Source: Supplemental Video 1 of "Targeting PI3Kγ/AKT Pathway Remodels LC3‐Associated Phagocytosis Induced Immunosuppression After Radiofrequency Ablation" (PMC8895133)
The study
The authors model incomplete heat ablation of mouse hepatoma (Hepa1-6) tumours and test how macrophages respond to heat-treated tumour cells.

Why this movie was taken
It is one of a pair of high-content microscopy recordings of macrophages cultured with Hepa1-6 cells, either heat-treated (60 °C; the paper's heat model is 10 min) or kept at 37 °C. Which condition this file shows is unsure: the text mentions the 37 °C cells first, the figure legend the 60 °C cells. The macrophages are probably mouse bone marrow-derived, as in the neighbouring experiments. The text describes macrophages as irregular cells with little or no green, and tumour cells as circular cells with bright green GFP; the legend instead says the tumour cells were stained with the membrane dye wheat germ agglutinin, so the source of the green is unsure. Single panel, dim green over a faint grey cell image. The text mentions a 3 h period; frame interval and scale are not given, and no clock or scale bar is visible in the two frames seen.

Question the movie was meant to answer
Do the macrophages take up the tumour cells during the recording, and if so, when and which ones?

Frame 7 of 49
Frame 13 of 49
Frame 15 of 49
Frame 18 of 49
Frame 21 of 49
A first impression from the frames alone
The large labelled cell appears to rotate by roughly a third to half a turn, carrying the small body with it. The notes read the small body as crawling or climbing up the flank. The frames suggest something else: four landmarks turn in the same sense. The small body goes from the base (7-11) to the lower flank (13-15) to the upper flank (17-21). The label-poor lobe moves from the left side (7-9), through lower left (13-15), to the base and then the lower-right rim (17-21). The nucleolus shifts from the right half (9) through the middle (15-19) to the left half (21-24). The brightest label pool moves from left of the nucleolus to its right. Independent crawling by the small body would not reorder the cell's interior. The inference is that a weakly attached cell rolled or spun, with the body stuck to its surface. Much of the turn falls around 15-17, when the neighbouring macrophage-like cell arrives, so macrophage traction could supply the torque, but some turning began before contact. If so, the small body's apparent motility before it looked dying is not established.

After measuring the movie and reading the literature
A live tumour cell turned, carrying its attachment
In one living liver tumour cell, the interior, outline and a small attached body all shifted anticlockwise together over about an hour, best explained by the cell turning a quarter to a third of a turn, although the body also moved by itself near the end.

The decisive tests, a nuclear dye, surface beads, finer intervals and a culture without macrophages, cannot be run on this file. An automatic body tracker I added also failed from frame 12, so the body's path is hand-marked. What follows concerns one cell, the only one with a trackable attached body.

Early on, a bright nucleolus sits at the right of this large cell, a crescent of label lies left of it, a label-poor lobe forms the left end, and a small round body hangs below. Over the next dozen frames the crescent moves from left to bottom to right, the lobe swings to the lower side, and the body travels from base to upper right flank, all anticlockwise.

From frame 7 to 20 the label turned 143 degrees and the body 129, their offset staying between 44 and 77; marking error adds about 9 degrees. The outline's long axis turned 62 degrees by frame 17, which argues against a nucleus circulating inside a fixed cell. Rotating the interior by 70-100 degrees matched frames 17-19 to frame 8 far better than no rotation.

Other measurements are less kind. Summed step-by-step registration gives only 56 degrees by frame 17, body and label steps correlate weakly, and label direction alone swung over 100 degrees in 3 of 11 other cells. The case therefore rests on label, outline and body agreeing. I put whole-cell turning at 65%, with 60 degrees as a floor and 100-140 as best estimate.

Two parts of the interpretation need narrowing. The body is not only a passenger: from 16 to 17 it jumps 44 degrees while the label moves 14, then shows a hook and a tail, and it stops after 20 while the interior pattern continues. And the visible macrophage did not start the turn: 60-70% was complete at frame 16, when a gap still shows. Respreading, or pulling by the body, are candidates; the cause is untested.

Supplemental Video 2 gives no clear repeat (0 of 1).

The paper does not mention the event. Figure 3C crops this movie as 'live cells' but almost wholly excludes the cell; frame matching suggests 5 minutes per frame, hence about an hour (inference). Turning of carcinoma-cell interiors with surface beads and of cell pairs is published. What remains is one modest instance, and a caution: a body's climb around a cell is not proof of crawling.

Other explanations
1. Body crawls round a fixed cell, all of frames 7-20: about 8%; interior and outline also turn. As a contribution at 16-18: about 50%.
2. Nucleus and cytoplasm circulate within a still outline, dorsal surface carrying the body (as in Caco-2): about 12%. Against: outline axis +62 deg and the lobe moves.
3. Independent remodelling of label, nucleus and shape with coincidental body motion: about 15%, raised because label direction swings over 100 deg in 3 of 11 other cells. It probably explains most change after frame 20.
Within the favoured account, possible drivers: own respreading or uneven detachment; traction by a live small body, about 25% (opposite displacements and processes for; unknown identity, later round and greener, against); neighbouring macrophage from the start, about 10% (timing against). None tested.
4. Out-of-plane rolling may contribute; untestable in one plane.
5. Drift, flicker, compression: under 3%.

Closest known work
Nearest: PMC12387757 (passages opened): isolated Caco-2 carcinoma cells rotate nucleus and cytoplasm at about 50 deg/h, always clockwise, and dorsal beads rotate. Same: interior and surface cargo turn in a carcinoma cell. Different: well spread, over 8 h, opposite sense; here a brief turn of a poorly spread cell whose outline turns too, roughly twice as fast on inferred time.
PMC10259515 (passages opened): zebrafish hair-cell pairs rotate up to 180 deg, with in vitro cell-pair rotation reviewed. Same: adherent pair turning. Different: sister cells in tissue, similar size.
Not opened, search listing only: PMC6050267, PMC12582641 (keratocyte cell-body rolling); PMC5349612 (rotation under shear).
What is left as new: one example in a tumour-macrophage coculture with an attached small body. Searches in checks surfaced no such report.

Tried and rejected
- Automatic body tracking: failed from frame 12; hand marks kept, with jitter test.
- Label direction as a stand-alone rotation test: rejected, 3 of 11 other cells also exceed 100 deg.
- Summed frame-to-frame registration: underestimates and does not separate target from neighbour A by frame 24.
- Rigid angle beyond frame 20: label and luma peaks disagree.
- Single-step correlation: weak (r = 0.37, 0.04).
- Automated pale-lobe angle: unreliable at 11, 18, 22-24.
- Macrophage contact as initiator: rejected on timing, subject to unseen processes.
----
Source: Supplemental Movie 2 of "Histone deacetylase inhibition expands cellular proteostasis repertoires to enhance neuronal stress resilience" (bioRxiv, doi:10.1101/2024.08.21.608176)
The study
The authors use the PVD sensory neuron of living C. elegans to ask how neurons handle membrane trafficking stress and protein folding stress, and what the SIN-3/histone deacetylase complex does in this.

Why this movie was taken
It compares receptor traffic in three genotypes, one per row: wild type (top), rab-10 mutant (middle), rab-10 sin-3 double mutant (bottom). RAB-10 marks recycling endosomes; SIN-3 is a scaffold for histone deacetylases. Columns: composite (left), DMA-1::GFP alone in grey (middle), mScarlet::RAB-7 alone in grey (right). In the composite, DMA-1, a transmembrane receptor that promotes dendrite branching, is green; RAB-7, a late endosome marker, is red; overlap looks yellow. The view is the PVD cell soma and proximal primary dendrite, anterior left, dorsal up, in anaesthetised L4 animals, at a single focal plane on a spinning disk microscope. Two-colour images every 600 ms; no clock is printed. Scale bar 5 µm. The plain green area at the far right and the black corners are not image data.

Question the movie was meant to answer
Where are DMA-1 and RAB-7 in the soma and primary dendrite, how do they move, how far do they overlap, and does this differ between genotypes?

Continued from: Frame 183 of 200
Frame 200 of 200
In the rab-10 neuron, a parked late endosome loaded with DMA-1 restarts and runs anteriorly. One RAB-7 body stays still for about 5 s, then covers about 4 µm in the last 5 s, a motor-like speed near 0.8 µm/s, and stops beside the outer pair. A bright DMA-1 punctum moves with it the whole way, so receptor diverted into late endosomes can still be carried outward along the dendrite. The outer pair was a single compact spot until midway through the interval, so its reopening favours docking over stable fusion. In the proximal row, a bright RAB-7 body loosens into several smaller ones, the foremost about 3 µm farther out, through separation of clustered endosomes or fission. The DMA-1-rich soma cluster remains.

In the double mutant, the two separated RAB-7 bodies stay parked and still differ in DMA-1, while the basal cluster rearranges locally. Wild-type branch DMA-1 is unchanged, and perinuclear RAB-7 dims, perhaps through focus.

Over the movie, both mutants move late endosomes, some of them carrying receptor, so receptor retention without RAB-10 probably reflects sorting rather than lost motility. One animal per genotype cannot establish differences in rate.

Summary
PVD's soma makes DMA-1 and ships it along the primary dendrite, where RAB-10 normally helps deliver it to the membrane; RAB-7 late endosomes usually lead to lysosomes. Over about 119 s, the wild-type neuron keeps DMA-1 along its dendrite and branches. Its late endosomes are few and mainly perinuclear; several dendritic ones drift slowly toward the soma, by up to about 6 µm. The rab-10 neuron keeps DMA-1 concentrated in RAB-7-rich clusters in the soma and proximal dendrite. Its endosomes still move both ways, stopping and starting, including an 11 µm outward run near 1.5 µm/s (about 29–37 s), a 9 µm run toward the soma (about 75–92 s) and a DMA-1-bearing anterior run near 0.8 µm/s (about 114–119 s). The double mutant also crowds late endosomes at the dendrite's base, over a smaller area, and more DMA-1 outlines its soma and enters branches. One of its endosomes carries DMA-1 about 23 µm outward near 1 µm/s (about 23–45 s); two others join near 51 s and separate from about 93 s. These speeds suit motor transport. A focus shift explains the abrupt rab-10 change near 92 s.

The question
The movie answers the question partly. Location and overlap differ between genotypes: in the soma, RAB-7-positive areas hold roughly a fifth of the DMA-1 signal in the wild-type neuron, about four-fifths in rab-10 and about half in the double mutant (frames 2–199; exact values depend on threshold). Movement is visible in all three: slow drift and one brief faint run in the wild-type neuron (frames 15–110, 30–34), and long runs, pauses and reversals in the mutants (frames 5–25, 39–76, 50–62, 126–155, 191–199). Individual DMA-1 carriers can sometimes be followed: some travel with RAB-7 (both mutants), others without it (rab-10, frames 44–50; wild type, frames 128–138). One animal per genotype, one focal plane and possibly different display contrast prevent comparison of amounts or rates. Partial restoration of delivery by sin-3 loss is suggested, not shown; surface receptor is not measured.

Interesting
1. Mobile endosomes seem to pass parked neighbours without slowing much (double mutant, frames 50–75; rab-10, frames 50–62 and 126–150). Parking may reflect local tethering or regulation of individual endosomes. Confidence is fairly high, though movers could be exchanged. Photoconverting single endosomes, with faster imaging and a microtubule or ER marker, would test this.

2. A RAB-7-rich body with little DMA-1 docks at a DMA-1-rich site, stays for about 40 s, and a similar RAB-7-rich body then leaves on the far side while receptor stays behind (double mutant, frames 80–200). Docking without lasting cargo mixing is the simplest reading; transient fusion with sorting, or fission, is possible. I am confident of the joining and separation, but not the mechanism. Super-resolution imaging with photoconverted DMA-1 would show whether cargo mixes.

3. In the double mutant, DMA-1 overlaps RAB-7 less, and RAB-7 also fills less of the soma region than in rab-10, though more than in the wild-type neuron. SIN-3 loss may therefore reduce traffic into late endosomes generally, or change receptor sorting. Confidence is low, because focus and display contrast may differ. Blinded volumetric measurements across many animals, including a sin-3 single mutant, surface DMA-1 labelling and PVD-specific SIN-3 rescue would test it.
----
# WHAT IS REQUIRED
Reproduce exactly the section above that begins at the line containing "Source: Supplemental Video" and ends at the line containing "Frame 21 of 49", leaving out all other lines.

# ANSWER TO THE EXERCISE
Source: Supplemental Video 1 of "Targeting PI3Kγ/AKT Pathway Remodels LC3‐Associated Phagocytosis Induced Immunosuppression After Radiofrequency Ablation" (PMC8895133)
The study
The authors model incomplete heat ablation of mouse hepatoma (Hepa1-6) tumours and test how macrophages respond to heat-treated tumour cells.

Why this movie was taken
It is one of a pair of high-content microscopy recordings of macrophages cultured with Hepa1-6 cells, either heat-treated (60 °C; the paper's heat model is 10 min) or kept at 37 °C. Which condition this file shows is unsure: the text mentions the 37 °C cells first, the figure legend the 60 °C cells. The macrophages are probably mouse bone marrow-derived, as in the neighbouring experiments. The text describes macrophages as irregular cells with little or no green, and tumour cells as circular cells with bright green GFP; the legend instead says the tumour cells were stained with the membrane dye wheat germ agglutinin, so the source of the green is unsure. Single panel, dim green over a faint grey cell image. The text mentions a 3 h period; frame interval and scale are not given, and no clock or scale bar is visible in the two frames seen.

Question the movie was meant to answer
Do the macrophages take up the tumour cells during the recording, and if so, when and which ones?

Frame 7 of 49
Frame 13 of 49
Frame 15 of 49
Frame 18 of 49
Frame 21 of 49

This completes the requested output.